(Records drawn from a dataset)
★ ★ ★ ★ ★ ★ ★

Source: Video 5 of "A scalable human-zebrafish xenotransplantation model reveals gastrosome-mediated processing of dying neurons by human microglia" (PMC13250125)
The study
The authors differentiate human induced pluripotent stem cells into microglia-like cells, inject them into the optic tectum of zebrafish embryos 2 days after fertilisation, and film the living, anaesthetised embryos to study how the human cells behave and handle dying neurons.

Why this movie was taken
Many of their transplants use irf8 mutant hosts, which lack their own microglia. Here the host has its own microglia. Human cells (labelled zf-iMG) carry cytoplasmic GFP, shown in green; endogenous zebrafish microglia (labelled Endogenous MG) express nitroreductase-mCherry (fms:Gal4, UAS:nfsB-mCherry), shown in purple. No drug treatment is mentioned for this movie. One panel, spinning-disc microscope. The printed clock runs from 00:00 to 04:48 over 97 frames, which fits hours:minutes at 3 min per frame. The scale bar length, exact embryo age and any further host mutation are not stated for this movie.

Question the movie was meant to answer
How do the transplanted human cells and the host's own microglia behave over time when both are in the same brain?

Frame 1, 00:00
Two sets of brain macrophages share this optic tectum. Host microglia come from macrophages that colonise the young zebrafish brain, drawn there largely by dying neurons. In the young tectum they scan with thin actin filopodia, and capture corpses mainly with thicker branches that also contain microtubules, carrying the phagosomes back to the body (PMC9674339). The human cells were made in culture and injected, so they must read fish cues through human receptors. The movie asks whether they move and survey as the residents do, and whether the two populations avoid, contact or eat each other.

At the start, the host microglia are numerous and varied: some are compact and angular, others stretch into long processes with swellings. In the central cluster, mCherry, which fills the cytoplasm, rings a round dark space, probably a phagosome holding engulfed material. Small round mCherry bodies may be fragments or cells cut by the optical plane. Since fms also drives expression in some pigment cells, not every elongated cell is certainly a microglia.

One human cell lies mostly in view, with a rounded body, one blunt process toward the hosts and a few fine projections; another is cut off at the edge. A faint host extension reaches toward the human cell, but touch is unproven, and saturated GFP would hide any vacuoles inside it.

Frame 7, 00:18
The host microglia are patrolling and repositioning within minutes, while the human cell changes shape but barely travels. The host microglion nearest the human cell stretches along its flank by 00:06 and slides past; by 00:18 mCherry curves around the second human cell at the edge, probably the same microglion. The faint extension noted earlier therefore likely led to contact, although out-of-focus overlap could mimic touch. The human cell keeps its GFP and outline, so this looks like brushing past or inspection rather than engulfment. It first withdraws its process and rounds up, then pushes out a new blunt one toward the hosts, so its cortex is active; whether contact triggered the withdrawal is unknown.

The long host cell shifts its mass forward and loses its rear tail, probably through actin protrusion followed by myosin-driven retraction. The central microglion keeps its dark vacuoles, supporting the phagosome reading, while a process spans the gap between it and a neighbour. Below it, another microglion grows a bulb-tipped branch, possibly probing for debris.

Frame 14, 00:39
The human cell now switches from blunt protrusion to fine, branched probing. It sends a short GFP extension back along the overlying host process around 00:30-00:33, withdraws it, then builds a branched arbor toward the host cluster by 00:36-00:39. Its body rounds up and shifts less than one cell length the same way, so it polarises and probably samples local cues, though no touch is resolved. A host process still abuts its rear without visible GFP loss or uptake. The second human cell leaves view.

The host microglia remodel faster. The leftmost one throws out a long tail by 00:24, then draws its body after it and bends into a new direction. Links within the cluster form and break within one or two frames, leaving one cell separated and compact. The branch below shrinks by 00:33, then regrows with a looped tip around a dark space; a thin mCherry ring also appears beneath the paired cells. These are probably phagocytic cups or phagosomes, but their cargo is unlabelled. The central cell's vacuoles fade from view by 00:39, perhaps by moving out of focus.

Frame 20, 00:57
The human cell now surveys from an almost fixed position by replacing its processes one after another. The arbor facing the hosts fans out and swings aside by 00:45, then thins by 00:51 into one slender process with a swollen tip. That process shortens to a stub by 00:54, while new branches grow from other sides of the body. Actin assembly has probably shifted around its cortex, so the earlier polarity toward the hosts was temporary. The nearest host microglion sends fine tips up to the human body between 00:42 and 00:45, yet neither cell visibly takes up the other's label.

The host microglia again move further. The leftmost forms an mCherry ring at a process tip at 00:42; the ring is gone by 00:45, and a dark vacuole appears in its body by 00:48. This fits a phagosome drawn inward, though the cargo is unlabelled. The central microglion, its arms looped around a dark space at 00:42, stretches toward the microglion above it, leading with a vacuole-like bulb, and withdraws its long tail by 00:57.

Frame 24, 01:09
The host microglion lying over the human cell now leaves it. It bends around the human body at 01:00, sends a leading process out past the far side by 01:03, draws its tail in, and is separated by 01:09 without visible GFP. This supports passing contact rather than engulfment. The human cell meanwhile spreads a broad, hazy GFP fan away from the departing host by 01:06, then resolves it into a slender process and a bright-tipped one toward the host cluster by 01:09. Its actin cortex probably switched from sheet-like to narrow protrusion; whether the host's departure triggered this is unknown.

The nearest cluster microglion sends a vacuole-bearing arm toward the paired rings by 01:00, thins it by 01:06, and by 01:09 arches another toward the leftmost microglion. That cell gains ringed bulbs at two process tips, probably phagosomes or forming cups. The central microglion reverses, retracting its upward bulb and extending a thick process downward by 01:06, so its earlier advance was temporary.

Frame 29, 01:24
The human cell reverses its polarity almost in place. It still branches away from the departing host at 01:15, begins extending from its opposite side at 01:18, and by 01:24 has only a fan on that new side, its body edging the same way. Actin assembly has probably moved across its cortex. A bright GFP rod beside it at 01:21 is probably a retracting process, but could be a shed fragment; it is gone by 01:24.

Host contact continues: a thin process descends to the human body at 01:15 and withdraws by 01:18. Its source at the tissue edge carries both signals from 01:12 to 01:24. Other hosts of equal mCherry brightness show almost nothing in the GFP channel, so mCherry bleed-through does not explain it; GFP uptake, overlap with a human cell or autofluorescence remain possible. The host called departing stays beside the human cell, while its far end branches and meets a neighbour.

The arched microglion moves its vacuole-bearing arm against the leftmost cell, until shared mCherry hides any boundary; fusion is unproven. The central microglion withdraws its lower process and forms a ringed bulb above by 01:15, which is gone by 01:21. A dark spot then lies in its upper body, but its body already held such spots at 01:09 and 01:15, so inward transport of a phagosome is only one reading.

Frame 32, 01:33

★ ★ ★ ★ ★ ★ ★

## WHAT TO WORK ON
Give the data again, exactly as it appears above.

## SOLUTION TO THIS TASK
Source: Video 5 of "A scalable human-zebrafish xenotransplantation model reveals gastrosome-mediated processing of dying neurons by human microglia" (PMC13250125)
The study
The authors differentiate human induced pluripotent stem cells into microglia-like cells, inject them into the optic tectum of zebrafish embryos 2 days after fertilisation, and film the living, anaesthetised embryos to study how the human cells behave and handle dying neurons.

Why this movie was taken
Many of their transplants use irf8 mutant hosts, which lack their own microglia. Here the host has its own microglia. Human cells (labelled zf-iMG) carry cytoplasmic GFP, shown in green; endogenous zebrafish microglia (labelled Endogenous MG) express nitroreductase-mCherry (fms:Gal4, UAS:nfsB-mCherry), shown in purple. No drug treatment is mentioned for this movie. One panel, spinning-disc microscope. The printed clock runs from 00:00 to 04:48 over 97 frames, which fits hours:minutes at 3 min per frame. The scale bar length, exact embryo age and any further host mutation are not stated for this movie.

Question the movie was meant to answer
How do the transplanted human cells and the host's own microglia behave over time when both are in the same brain?

Frame 1, 00:00
Two sets of brain macrophages share this optic tectum. Host microglia come from macrophages that colonise the young zebrafish brain, drawn there largely by dying neurons. In the young tectum they scan with thin actin filopodia, and capture corpses mainly with thicker branches that also contain microtubules, carrying the phagosomes back to the body (PMC9674339). The human cells were made in culture and injected, so they must read fish cues through human receptors. The movie asks whether they move and survey as the residents do, and whether the two populations avoid, contact or eat each other.

At the start, the host microglia are numerous and varied: some are compact and angular, others stretch into long processes with swellings. In the central cluster, mCherry, which fills the cytoplasm, rings a round dark space, probably a phagosome holding engulfed material. Small round mCherry bodies may be fragments or cells cut by the optical plane. Since fms also drives expression in some pigment cells, not every elongated cell is certainly a microglia.

One human cell lies mostly in view, with a rounded body, one blunt process toward the hosts and a few fine projections; another is cut off at the edge. A faint host extension reaches toward the human cell, but touch is unproven, and saturated GFP would hide any vacuoles inside it.

Frame 7, 00:18
The host microglia are patrolling and repositioning within minutes, while the human cell changes shape but barely travels. The host microglion nearest the human cell stretches along its flank by 00:06 and slides past; by 00:18 mCherry curves around the second human cell at the edge, probably the same microglion. The faint extension noted earlier therefore likely led to contact, although out-of-focus overlap could mimic touch. The human cell keeps its GFP and outline, so this looks like brushing past or inspection rather than engulfment. It first withdraws its process and rounds up, then pushes out a new blunt one toward the hosts, so its cortex is active; whether contact triggered the withdrawal is unknown.

The long host cell shifts its mass forward and loses its rear tail, probably through actin protrusion followed by myosin-driven retraction. The central microglion keeps its dark vacuoles, supporting the phagosome reading, while a process spans the gap between it and a neighbour. Below it, another microglion grows a bulb-tipped branch, possibly probing for debris.

Frame 14, 00:39
The human cell now switches from blunt protrusion to fine, branched probing. It sends a short GFP extension back along the overlying host process around 00:30-00:33, withdraws it, then builds a branched arbor toward the host cluster by 00:36-00:39. Its body rounds up and shifts less than one cell length the same way, so it polarises and probably samples local cues, though no touch is resolved. A host process still abuts its rear without visible GFP loss or uptake. The second human cell leaves view.

The host microglia remodel faster. The leftmost one throws out a long tail by 00:24, then draws its body after it and bends into a new direction. Links within the cluster form and break within one or two frames, leaving one cell separated and compact. The branch below shrinks by 00:33, then regrows with a looped tip around a dark space; a thin mCherry ring also appears beneath the paired cells. These are probably phagocytic cups or phagosomes, but their cargo is unlabelled. The central cell's vacuoles fade from view by 00:39, perhaps by moving out of focus.

Frame 20, 00:57
The human cell now surveys from an almost fixed position by replacing its processes one after another. The arbor facing the hosts fans out and swings aside by 00:45, then thins by 00:51 into one slender process with a swollen tip. That process shortens to a stub by 00:54, while new branches grow from other sides of the body. Actin assembly has probably shifted around its cortex, so the earlier polarity toward the hosts was temporary. The nearest host microglion sends fine tips up to the human body between 00:42 and 00:45, yet neither cell visibly takes up the other's label.

The host microglia again move further. The leftmost forms an mCherry ring at a process tip at 00:42; the ring is gone by 00:45, and a dark vacuole appears in its body by 00:48. This fits a phagosome drawn inward, though the cargo is unlabelled. The central microglion, its arms looped around a dark space at 00:42, stretches toward the microglion above it, leading with a vacuole-like bulb, and withdraws its long tail by 00:57.

Frame 24, 01:09
The host microglion lying over the human cell now leaves it. It bends around the human body at 01:00, sends a leading process out past the far side by 01:03, draws its tail in, and is separated by 01:09 without visible GFP. This supports passing contact rather than engulfment. The human cell meanwhile spreads a broad, hazy GFP fan away from the departing host by 01:06, then resolves it into a slender process and a bright-tipped one toward the host cluster by 01:09. Its actin cortex probably switched from sheet-like to narrow protrusion; whether the host's departure triggered this is unknown.

The nearest cluster microglion sends a vacuole-bearing arm toward the paired rings by 01:00, thins it by 01:06, and by 01:09 arches another toward the leftmost microglion. That cell gains ringed bulbs at two process tips, probably phagosomes or forming cups. The central microglion reverses, retracting its upward bulb and extending a thick process downward by 01:06, so its earlier advance was temporary.

Frame 29, 01:24
The human cell reverses its polarity almost in place. It still branches away from the departing host at 01:15, begins extending from its opposite side at 01:18, and by 01:24 has only a fan on that new side, its body edging the same way. Actin assembly has probably moved across its cortex. A bright GFP rod beside it at 01:21 is probably a retracting process, but could be a shed fragment; it is gone by 01:24.

Host contact continues: a thin process descends to the human body at 01:15 and withdraws by 01:18. Its source at the tissue edge carries both signals from 01:12 to 01:24. Other hosts of equal mCherry brightness show almost nothing in the GFP channel, so mCherry bleed-through does not explain it; GFP uptake, overlap with a human cell or autofluorescence remain possible. The host called departing stays beside the human cell, while its far end branches and meets a neighbour.

The arched microglion moves its vacuole-bearing arm against the leftmost cell, until shared mCherry hides any boundary; fusion is unproven. The central microglion withdraws its lower process and forms a ringed bulb above by 01:15, which is gone by 01:21. A dark spot then lies in its upper body, but its body already held such spots at 01:09 and 01:15, so inward transport of a phagosome is only one reading.

Frame 32, 01:33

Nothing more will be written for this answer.